You can make -oxxx an error if offloading is used (-o xxx is still allowed). Then no --offload-* needs a -offload-* form.

The problem here is that the --offload-* options are used to enable the offloading toolchain for some targets (e.g. OpenMP). Would a check on -o' that emits a warning if it matches closely a known option work? E.g. -offload-arch` would warn that the user may mean --offload-arch.

This patch probably provides some convenience but regresses other aspects, and I think it should be reverted.

If you think this should be reverted then I'm fine with it. I would like to see some kind of solution to this problem however, as I have dealt with this problem many times when working with users.

We really want these --offload-* users to stick with one canonical form, not -offload-* in some places while --offload-* in other places.

Another angle is that people find -offload-* working with a new clang may try -offload-* on an old clang and get -o ffload-*.

And -offload-* doesn't help misspelled options.

This is fine, as long as users get more distinct feedback that -offload-arch isn't doing what they think it does. Normally we'd get some error and a helpful suggestion if the option is misspelled, but with -o options we don't get anything.
My only qualm with the current state is that it's not obvious that -offload-arch is actually -o ffload-arch for most cases.

You can make -oxxx an error if offloading is used (-o xxx is still allowed). Then no --offload-* needs a -offload-* form.

The problem here is that the --offload-* options are used to enable the offloading toolchain for some targets (e.g. OpenMP). Would a check on -o' that emits a warning if it matches closely a known option work? E.g. -offload-arch` would warn that the user may mean --offload-arch.

If we don't have Joined -o, we won't have the option collision problem. But we have Joined -o, and we should not introduce new aliases to collide with -o.
I am fine if Joined -o can go away but there are too many uses so such a change would be destructive.

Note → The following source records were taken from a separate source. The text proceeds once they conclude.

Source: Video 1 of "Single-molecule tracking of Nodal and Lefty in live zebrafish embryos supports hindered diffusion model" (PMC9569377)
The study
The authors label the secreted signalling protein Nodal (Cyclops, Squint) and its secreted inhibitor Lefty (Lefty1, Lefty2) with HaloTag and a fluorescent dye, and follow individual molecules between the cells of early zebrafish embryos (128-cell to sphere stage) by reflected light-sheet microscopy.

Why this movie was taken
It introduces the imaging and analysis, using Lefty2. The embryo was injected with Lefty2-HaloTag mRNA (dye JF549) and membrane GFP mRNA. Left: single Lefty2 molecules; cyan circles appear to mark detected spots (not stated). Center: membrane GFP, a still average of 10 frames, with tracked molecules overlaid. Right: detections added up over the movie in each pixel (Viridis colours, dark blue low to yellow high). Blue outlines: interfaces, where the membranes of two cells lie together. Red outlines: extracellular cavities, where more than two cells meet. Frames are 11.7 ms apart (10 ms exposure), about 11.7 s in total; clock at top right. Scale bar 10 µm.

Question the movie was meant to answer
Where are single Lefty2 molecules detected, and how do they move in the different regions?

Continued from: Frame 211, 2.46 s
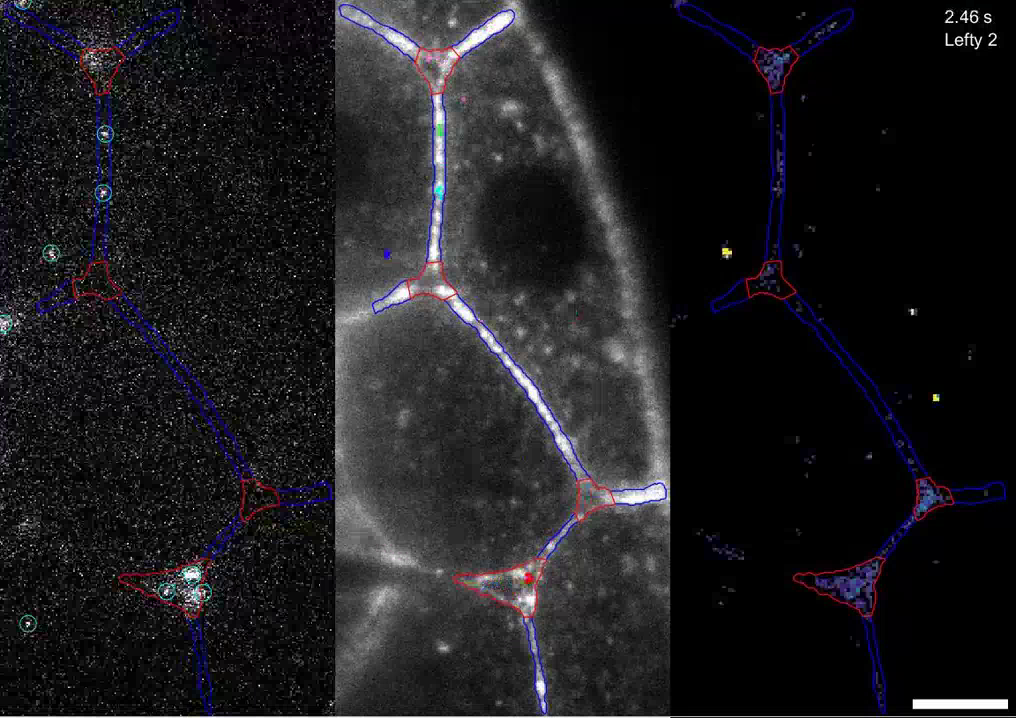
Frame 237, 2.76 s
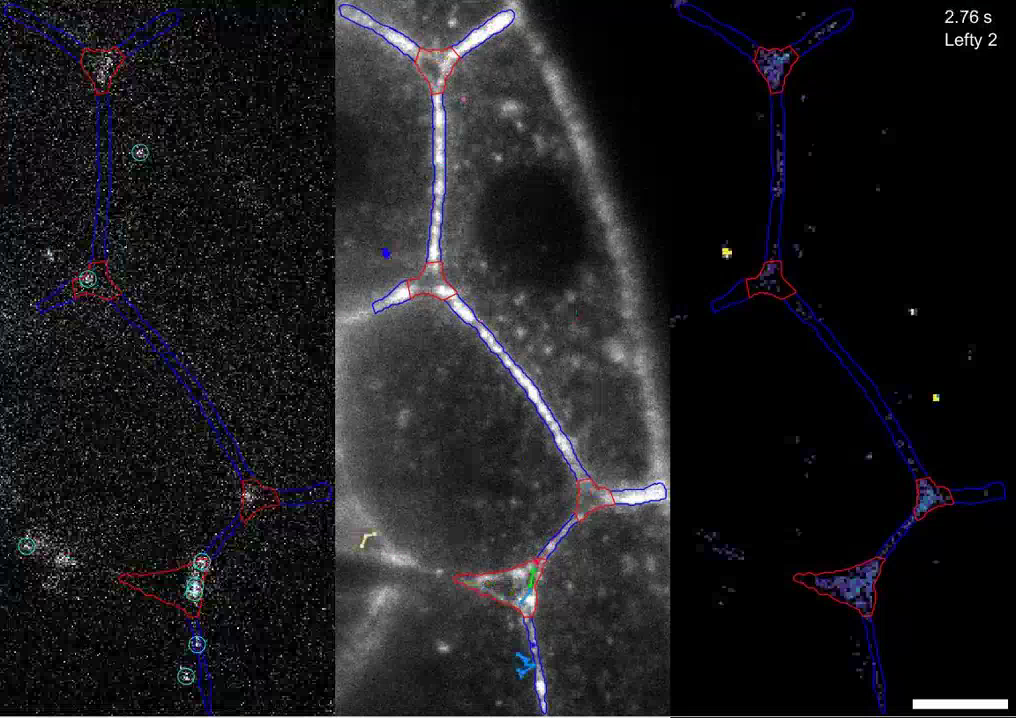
Lefty2 activity shifts into the clefts around the lowest cavity, where molecules are seen in transit more than held. In the lowest interface, spots return within about 0.5 µm of the mouth at 2.50, 2.57 and 2.62 s, with empty frames between them. Deeper in, a track builds from 2.67 to 2.78 s, moves toward one side and ends about 2 µm outside the outline, so this molecule may run along tilted membrane beside the cleft or lie over the neighbouring cell. Hindered diffusion would confine it as well as brief binding.

At the lower end of the short interface, spots lie slightly farther up the cleft at 2.50, 2.57 and 2.62 s, and one is about 1.4 µm further up at 2.71 s. The cleft is empty in several frames between, so successive visitors are likelier than one creeping molecule.

The lowest cavity dims, then refills along one side. The vertical interface yields no detections from 2.57 s, supporting short stays there. Lefty2 reappears as a cluster at the large lower cell's far border, with a short track, suggesting an unoutlined contact. The held molecule flickers but keeps its position.

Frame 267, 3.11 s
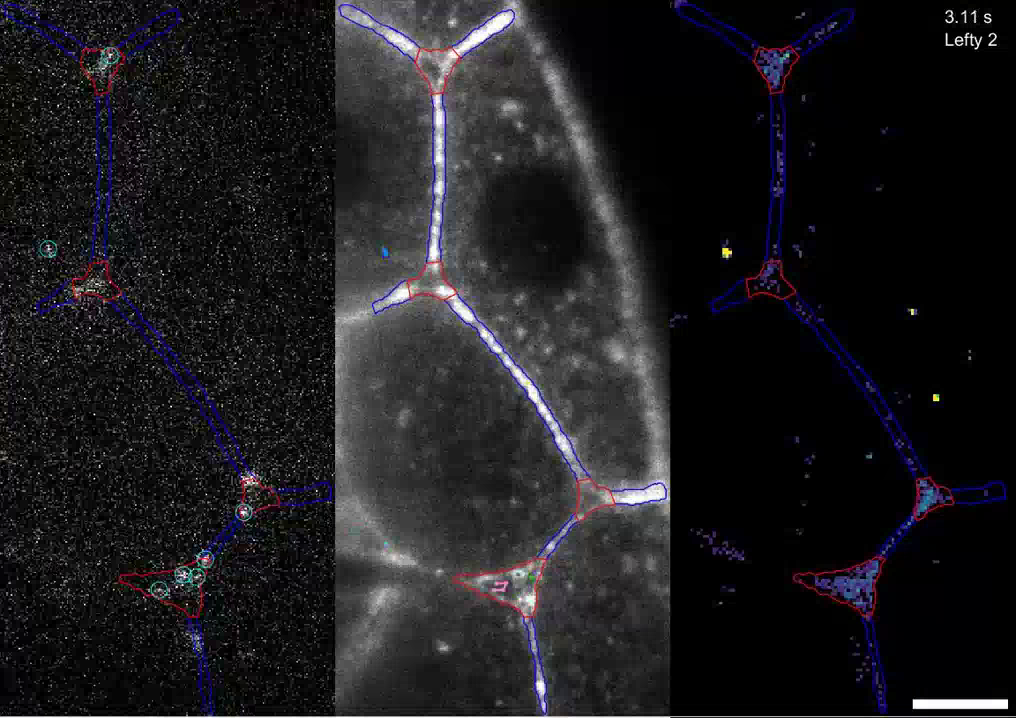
Lefty2 appears to pass along the short interface joining the two lower cavities. A burst fills the upper of the two at 2.81 s, a spot sits at its exit at 2.88 s, and from 2.90 to 2.95 s one lies about 2.7 µm down the cleft, shifting by under 1 µm. Detections near the lower mouth at 3.07 and 3.09 s are followed by one about 1.2 µm farther, at the cavity, by 3.11 s. No long stay is seen, and no track joins these sightings, so they may be successive molecules.

In the long diagonal interface, spots progress about 2.5 µm away from the upper cavity between 2.85 and 2.97 s, probably one molecule diffusing slowly along the cleft.

At the large lower cell's far border, a molecule's track runs nearly 4 µm beside a broad patch of membrane GFP toward the lowest cavity by 2.95 s, slowing over its last 70 ms. This strengthens the case for a tilted, unoutlined contact that guides Lefty2.

The lowest cavity empties by 2.88 s, then refills with scattered detections, as expected for rapid exchange. The held molecule remains near its old position although its track restarts, so a track's end need not mean departure.

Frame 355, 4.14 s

My idea is to just disallow Joined -o when targeting a specific environment (e.g. when offloading toolchain is used).

This patch probably provides some convenience but regresses other aspects, and I think it should be reverted.

If you think this should be reverted then I'm fine with it. I would like to see some kind of solution to this problem however, as I have dealt with this problem many times when working with users.

As mentioned, making users stick with more forms instead of all using the canonical form will do harm in other aspects.
I have explained these aspects in my previous comment.

My idea is to just disallow Joined -o when targeting a specific environment (e.g. when offloading toolchain is used).

This seems difficult as we only know which offloading toolchains are active after we fully construct the Compilation in the driver. We could potentially re-parse some options afterwards to do some static checks like this.

My idea is to just disallow Joined -o when targeting a specific environment (e.g. when offloading toolchain is used).

This seems difficult as we only know which offloading toolchains are active after we fully construct the Compilation in the driver. We could potentially re-parse some options afterwards to do some static checks like this.

I think I'm fine if you want to warning for every Joined -o use of ffloading-*. Created D135093 to revert this patch.

Another idea is to reject multiple -o if some are used as the Joined form. Note: multiple Separate -o should be allowed.
It will not catch -offload-* when -o output is not specified, but is probably useful enough.

Sorry, but I'll revert this patch shortly.

tra added a comment.Oct 4 2022, 10:57 AM

Another idea is to reject multiple -o if some are used as the Joined form. Note: multiple Separate -o should be allowed.
It will not catch -offload-* when -o output is not specified, but is probably useful enough.

Is there a reason we should not always reject -o<existing double-dash option>? I doubt there are many real life uses of such output names and if/when someone needs them, it's easy enough to disambiguate by using a separate -o argument or -o./output.
This would address the issue for all --o* options.